Stop it! he thought. No one has won anything yet! She had polished off most of her food, so he ordered another round, a large one that she could squirrel away and live off for the next few days, in case she just decided to hunker down and wait for Reaper to die. It was a good plan, low risk to her and inevitable if he stayed on his current course of rejecting all sustenance. But what if he didn’t? What if he regained his senses and decided to eat the nearly unlimited sponsor gifts that Clemensia could provide him with? Then it would come down to a physical matchup again, and Lucy Gray would be at a real disadvantage unless she was packing more snakes.
When the drones had delivered her supplies, Lucy Gray sorted them and stowed them in her pockets. They hadn’t seemed spacious enough to hold all the food and drink along with another snake, but she was awfully clever. He hadn’t even seen her remove the snake that killed Treech.
Festus brought Coriolanus and Clemensia sandwiches at lunch, but they were both too nervous to eat. The rest of the students ate in their seats, not wanting to miss a moment. Coriolanus could hear whispered yet passionate debates over who would win the day. He could never remember people caring in the past.

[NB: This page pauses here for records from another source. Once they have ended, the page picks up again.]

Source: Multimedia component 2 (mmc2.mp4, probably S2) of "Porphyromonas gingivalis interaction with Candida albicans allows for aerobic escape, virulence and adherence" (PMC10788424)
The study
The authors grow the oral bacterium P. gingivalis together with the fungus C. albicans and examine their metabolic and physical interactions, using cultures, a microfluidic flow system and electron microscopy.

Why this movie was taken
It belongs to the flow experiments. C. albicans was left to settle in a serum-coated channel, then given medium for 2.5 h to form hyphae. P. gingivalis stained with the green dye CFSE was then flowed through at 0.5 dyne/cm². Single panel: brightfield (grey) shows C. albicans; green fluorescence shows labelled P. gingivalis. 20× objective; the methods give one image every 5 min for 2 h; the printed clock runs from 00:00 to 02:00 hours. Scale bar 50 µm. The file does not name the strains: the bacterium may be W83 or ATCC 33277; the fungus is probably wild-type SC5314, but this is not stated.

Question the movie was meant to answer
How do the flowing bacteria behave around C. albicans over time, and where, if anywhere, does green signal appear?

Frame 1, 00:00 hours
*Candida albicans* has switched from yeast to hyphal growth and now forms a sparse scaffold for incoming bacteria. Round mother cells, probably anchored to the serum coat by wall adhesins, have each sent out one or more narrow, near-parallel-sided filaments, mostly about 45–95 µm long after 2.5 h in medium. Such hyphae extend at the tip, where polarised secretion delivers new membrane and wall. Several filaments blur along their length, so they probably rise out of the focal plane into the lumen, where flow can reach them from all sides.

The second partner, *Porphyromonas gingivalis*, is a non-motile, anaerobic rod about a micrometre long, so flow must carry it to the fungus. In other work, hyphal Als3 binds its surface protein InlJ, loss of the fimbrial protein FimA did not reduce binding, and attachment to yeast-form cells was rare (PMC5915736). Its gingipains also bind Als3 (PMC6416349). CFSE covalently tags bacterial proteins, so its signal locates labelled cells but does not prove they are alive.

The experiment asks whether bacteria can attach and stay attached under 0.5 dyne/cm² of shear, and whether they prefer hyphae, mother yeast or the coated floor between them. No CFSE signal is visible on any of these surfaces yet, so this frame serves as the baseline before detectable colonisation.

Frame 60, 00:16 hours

The beating sun began to dry out the arena, soaking up the shallow puddles and leaving only a few deep enough to drink from. Lucy Gray rested on a bit of rubble, her skirt spread out to catch the rays. The lull brought out Lucky, who gave a detailed weather forecast, including a heat advisory and tips to avoid related cramps, exhaustion, and stroke. The line at the lemonade stand outside the arena stretched long, and people hid under umbrellas or crammed into precious bits of shade. Even the dependable coolness of Heavensbee Hall failed, so students stripped off their jackets and fanned themselves with notebooks. By midafternoon, the school had made fruit punch available, which gave a festive feel to the event.